RECORDS SHOWN:
<<<<
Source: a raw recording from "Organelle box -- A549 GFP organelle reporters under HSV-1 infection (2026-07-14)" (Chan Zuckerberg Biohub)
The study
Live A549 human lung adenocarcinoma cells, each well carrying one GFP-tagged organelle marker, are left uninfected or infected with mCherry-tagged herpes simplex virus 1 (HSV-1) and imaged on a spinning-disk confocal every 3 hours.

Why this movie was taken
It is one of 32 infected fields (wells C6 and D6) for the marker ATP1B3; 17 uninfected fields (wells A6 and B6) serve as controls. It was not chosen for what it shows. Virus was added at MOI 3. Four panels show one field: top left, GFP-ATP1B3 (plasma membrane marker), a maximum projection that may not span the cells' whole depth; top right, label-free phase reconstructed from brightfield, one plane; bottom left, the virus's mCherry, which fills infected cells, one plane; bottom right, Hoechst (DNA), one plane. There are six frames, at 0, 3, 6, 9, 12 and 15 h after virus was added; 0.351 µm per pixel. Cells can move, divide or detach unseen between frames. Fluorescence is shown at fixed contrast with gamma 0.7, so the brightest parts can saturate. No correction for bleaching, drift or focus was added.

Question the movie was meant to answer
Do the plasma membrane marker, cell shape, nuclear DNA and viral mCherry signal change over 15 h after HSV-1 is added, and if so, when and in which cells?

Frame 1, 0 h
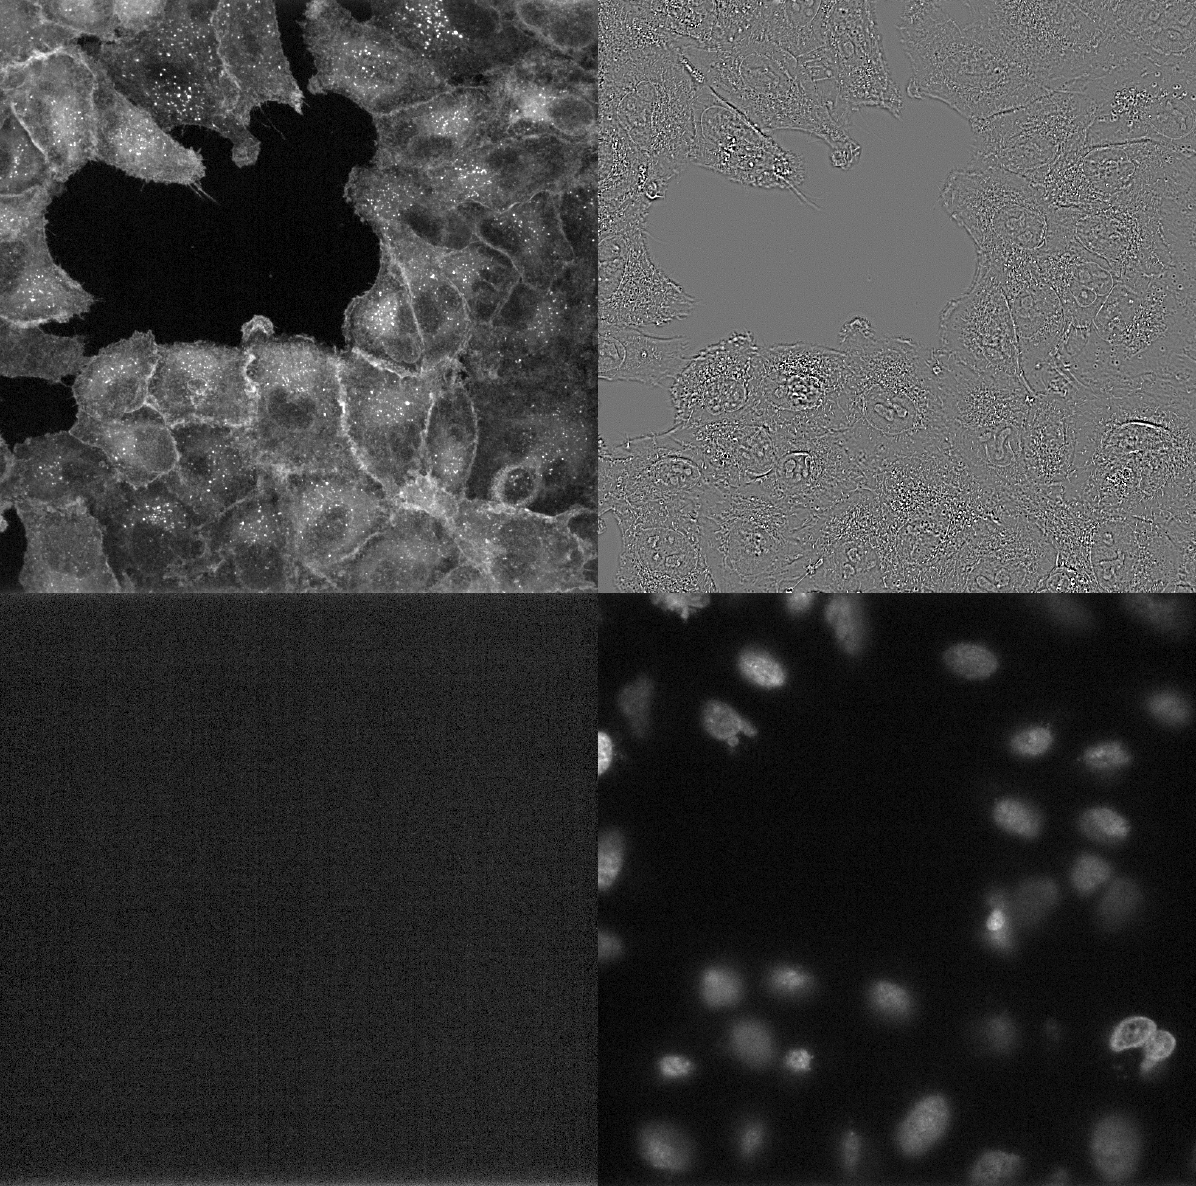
These A549 cells form a lung epithelial sheet whose plasma membranes are reported by GFP-ATP1B3, the β3 subunit of the Na⁺/K⁺-ATPase. The β subunit normally joins the catalytic α subunit in the ER and escorts it to the surface, where the pump exports Na⁺ and imports K⁺. The marker follows that route here: it lines cell borders, most strongly where neighbouring membranes abut, and covers the cell surfaces, while bright puncta clustered near many nuclei are probably endosomes, lysosomes or Golgi-derived carriers.

The cells are spread and adherent around a cell-free gap, and those at its edge extend ruffles and fine membrane processes, consistent with an active actin cortex. Most nuclei are oval with fairly even Hoechst, but a few are lobed or compact, and one adjacent pair has rim-bright DNA. At 0 h these oddities are pre-existing variation or damage, not viral effects.

No cell shows mCherry above background, as expected before the virus has expressed its genes. In other work, HSV-1 capsids deliver DNA to the nucleus, immediate-early, early and late genes follow in sequence, and over hours replication compartments displace chromatin and cells round up. At MOI 3 most cells should receive virus, so the experiment asks when each cell turns mCherry-positive and whether its membrane, shape and nucleus change with it.

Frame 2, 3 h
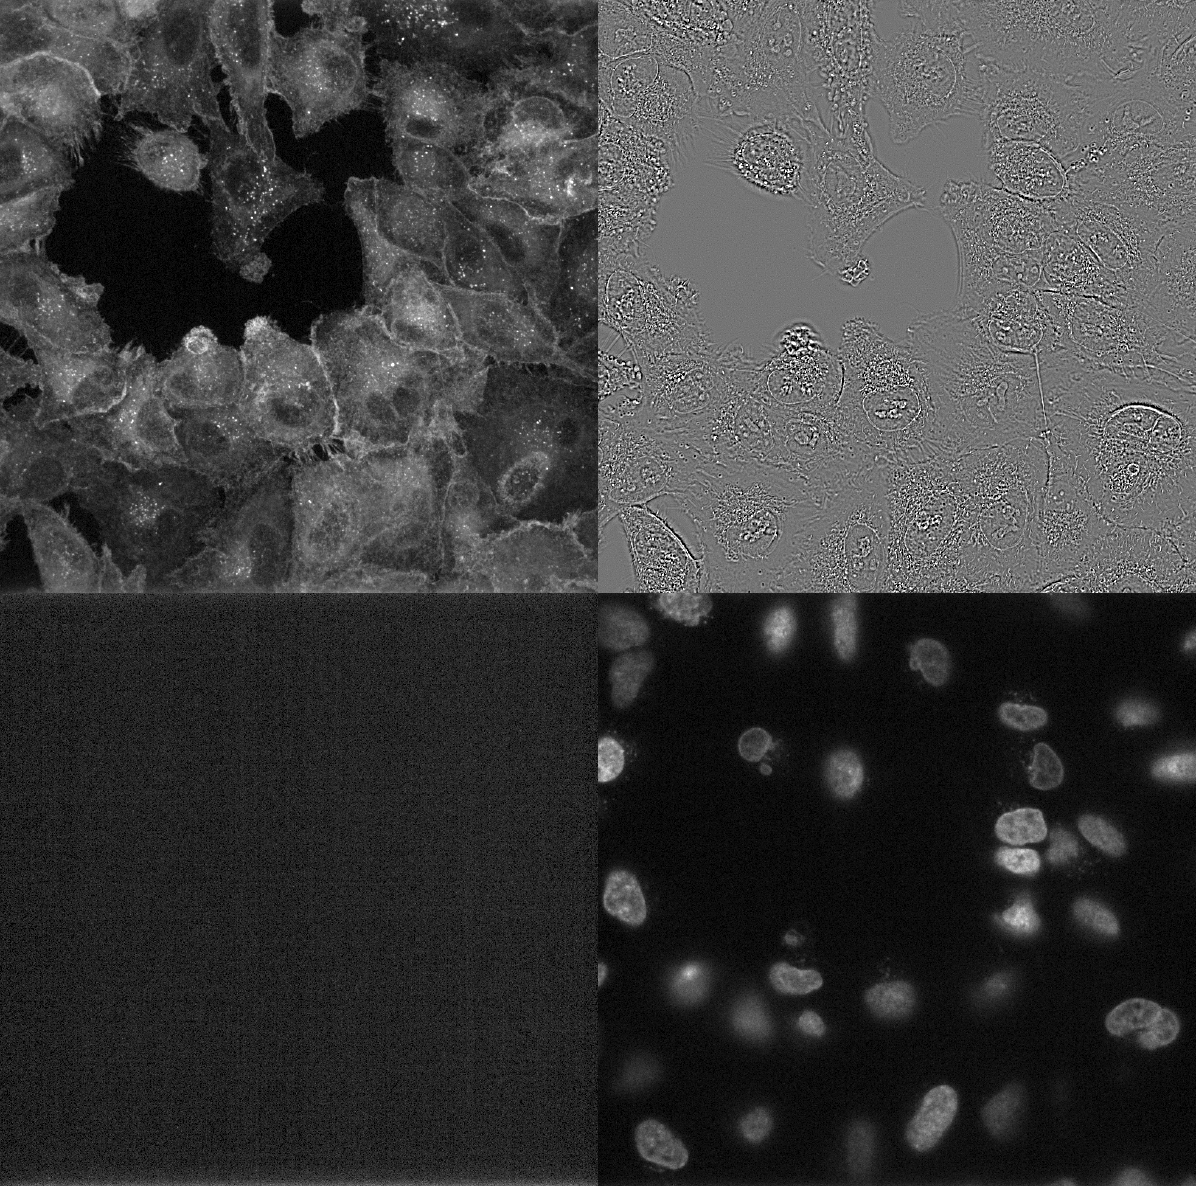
The sheet is remodelling its edges and contacts before any cell makes detectable mCherry. Around the gap, a cell has advanced from the upper edge on a narrow, ruffled tip. A neighbour that was elongated, probably the one with the lobed nucleus, has pulled in and now stands almost alone, rounded and fringed with fine ATP1B3-lined processes. Similar fringes span new slits between cells that were in contact, which suggests retraction fibres left as actomyosin pulls the bodies back while adhesions hold. Uninfected fields also have moving edges and small slits at 3 h, but sampled ones have ruffled margins without such fringes, whereas two other infected fields have them. An early viral effect on adhesion is therefore plausible: in fibroblasts, the virion's own host-shutoff nuclease already degrades cellular mRNAs by 2 h (PMC7925104).

ATP1B3 still marks surfaces, surviving borders and perinuclear puncta, but is about a fifth dimmer than at 0 h, a small change not shared by every infected field. One gap-edge cell carries an ATP1B3-ringed, vesicle-filled protrusion, perhaps a bleb or large vacuole. Several nuclei show sharper rims and texture, but focus has changed, so this is not evidence of chromatin displacement. Dark mCherry means reporter below detection, not absence of viral entry or early transcription.

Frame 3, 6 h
>>>>
DIRECTIONS FOR THIS TASK:
Using the entries shown above, reproduce verbatim the lines from the line bearing "Live A549 human" to the line bearing "Why this movie was taken", inclusive.

YOUR RESPONSE:
Live A549 human lung adenocarcinoma cells, each well carrying one GFP-tagged organelle marker, are left uninfected or infected with mCherry-tagged herpes simplex virus 1 (HSV-1) and imaged on a spinning-disk confocal every 3 hours.

Why this movie was taken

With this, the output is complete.